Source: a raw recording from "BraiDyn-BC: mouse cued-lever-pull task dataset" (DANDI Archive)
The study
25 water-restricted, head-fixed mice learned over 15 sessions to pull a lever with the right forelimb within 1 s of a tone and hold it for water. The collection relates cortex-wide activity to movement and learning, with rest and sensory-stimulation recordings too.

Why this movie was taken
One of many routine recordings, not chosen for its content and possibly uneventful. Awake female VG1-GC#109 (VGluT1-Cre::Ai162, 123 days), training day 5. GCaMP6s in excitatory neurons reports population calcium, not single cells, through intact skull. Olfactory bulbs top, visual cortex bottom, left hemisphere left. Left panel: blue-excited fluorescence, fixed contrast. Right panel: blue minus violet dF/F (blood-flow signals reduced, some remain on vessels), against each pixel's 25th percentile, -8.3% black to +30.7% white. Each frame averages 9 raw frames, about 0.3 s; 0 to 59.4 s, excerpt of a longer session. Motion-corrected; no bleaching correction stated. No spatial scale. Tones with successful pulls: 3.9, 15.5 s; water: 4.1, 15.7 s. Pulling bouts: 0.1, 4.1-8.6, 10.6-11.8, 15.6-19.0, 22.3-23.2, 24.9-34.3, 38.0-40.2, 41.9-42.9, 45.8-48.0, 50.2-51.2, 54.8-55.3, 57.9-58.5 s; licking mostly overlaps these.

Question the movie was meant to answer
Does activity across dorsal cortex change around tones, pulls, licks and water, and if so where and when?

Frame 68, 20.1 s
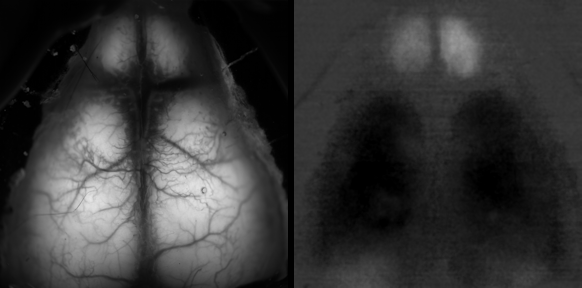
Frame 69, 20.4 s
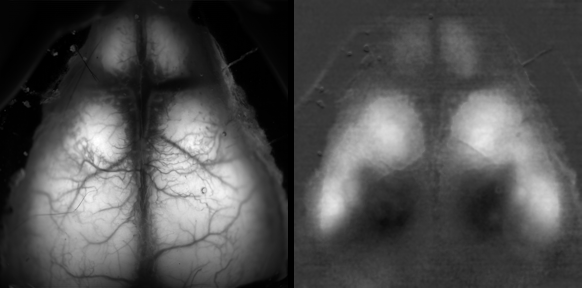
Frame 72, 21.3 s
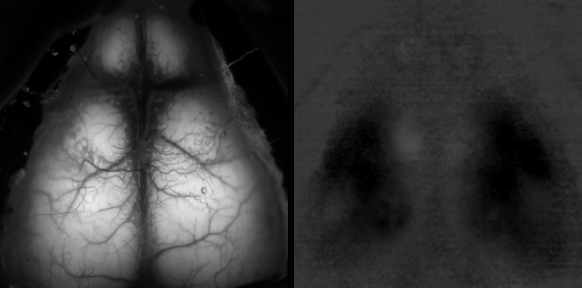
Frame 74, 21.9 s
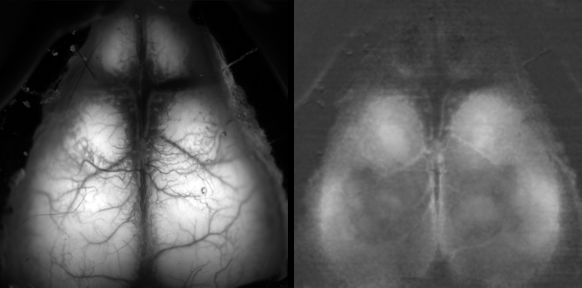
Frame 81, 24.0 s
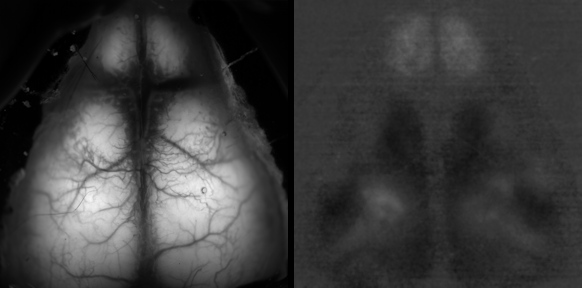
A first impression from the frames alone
Frontal-lateral cortex flips from deep suppression to a near-maximal bilateral burst in about 0.3 s in a nearly still mouse. Seen: at 20.1 s this cortex is below baseline; at 20.4 s it is among the brightest in the excerpt, with a sharp posterior border, while central-posterior cortex stays dark. It has collapsed by 21.0 s. Similar bursts occur at 44.7 and 57.6 s. No tone, water or pull is logged at 20.4 s, and the notes report that the load sensor is almost silent. Known: quiet-state population events can be bilaterally synchronous, and some GCaMP6 lines show epileptiform events strongest in anterolateral cortex, though not reported in VGluT1(Slc17a7)-Cre;Ai95 mice (PMC5604087). Inference: synchronous release from an off-period, unlogged whisking, or a line-specific hypersynchronous event. The burst from a deep trough is the least explained event here.

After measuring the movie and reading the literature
Brief two-sided frontal cortex flash in quiet mice
While a mouse sat almost still, the front and side of its cortex lit up on both sides for about half a second and went dark again; similar brief flashes occur in 2 of the 4 mice looked at, and these data cannot say whether they are normal quiet-state bursts, small face movements or a seizure-like side effect of the mouse line.

First, what could not be tested: no face video, no unaveraged frames and no electrical recording were available, so the cause of this burst is open. Three explanations remain live.

The event itself is real. Between two 0.3 s frames frontal cortex on both sides rose from about -6% to +23%, with a lateral strip, while posterior cortex stayed dark; within 0.6 s it was over. Blue alone carries the step, implied violet barely changes, nothing moves and posterior cortex excludes a lamp flash. Averaging nine frames cannot create such a rise, but it hides its true speed and width. The 25th-percentile baseline decides what looks 'suppressed', and one-minute excerpts cannot give rates.

Counts: 3 of 198 steps in this clip exceed 15 points, all with this map. One of them, 57.6 s, comes just before licking, so 20.4 and 44.7 s are the unexplained ones. Brief large frontal peaks occur in 2 of 6 movies and 2 of 4 mice: 2 of 8 large peaks here and 6 of 8 in a different, resting mouse, 5 of those 6 with the frontal-lateral map. The sixth is posterior-weighted. None occurs in this mouse on day 4 or under anaesthesia, nor in two males.

The lows before bursts are ordinary in this clip: each follows the end of a bout. Bursts follow 5 of 8 lows here, but 2 of 8 at rest and 0 of 2 on day 4, so release from an off-period is not a general account.

I favour a quiet-state synchronous burst (about 45%). Large frontal steps favour low-load bins in 6 of 7, 7 of 8 and 3 of 3 cases, though only the first passes a circular-shift test (p 0.035, 0.076, 0.157). The map is a common one: small steps match it in day 4 and under anaesthesia. Against this reading, most quiet movies lack the brief form. A small unlogged face movement (about 25%) fits the map's appearance before logged movements. A line-specific epileptiform-like event (about 25%) fits the brief, prominent peaks of PMC5604087, but the dataset paper denies such activity, the bursts vary in map, and a male shows similarly abrupt posterior steps.

Bilateral spontaneous events, pre-movement frontal activity and anterolateral epileptiform events are all known. What is left is a small, concrete prompt: rerun the prominence-width test on 30 Hz resting data, mouse by mouse, beside the face video.

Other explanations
1. Unlogged whisk, twitch or other face movement, about 25%. For: frames shortly before logged licks or pulls (3.6, 21.6, 57.6 s) have similar maps, 0.79-0.94. Against: load about 0.1 at 20.4 and 44.7 s. Face video not available here. Anaesthetised whisker trials were too global to locate barrel cortex, so 'whisker cortex' is also unverified.
2. Line-specific epileptiform-like event, about 25%. For: brief (half-prominence width 0.47 s), 27.8 points prominent, bilateral, anterolateral; in the resting mouse brief large peaks stand apart in the prominence-width plot, the kind of plot used in PMC5604087. Against: only 2 such peaks in this clip; one of the 6 at rest is posterior; a male (rec_16130999) also has large abrupt steps in posterior, probable visual, cortex (2.4 and 58.5 s, 21 and 18 points), so abrupt size alone is not specific; PMC12307678 says its animals lacked aberrant short, large events (Fig. S2 not available); PMC5604087 found 0 of 7 in Slc17a7-Cre;Ai95, though 1 of 5 in Slc17a7-Cre;Camk2a-tTA;Ai93. No LFP.
3. Haemodynamic, motion or lamp artefact, under 2%.
4. Remainder, about 3%: other or mixed causes. Off-period rebound is a sub-case of the leading reading, under 15%.

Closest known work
Nearest: PMC5604087 (opened), epileptiform events in GCaMP6 lines. Same: large (>10% dF/F), brief, bilateral, strongest in antero-lateral cortex, no obvious behaviour. Differs: mainly Emx1-Cre;Ai93; Ai162 not in its table; events there are backed by LFP. What is left as new: only that brief large bursts of this form occur in 2 VGluT1-Cre::Ai162 mice, with cause unknown.
PMC9671502 (opened): widefield motor-cortex activity changes seconds before self-initiated pulls and limb movements. Differs: multi-second signals before known movements.
PMC5401891 (opened): slow-wave motifs towards awakening; cites active/silent alternation in resting wakefulness. Differs: voltage, mostly sedated.
PMC6510533 (abstract only): ongoing fluctuations largely bilateral in behaving mice.
PMC13326863 (abstract only): spontaneous whisking with subtle body twitches; auditory cortex.
PMC6086366, PMC6632233 and PMC3928052 could not be opened, so the literature check is incomplete; the first (I believe the TIGRE2.0 reporter paper, recalled) and the second (bilateral slow waves in awake mice) are the likeliest to cover this.

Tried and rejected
Violet-driven step, motion, lamp flash, duplicate frames: rejected. Trough as a general trigger: not supported outside this clip. Locating barrel cortex from anaesthetised whisker trials: failed. Locking to the next lick or pull: not significant. Mirror correlation of 1.0 compared an image with itself and was discarded; valid value 0.98. Map match between mice uses the best of many shifts; across all steps the median such correlation is 0.11-0.33 and the 95th percentile 0.61-0.81, so 0.82-0.83 matches are weak and only 0.92-0.94 (3 events) are strong; small steps in day 4 (8) and the anaesthetised movie (4) also exceed 0.82, so the map itself is a common spontaneous pattern. Frontal ROIs in other mice were placed by eye; only ROI shift, not atlas registration, was tested.

================================

- **TO DO**
Only a number should come back: the count of lines above that include "lever".

- **EXERCISE OUTPUT**
2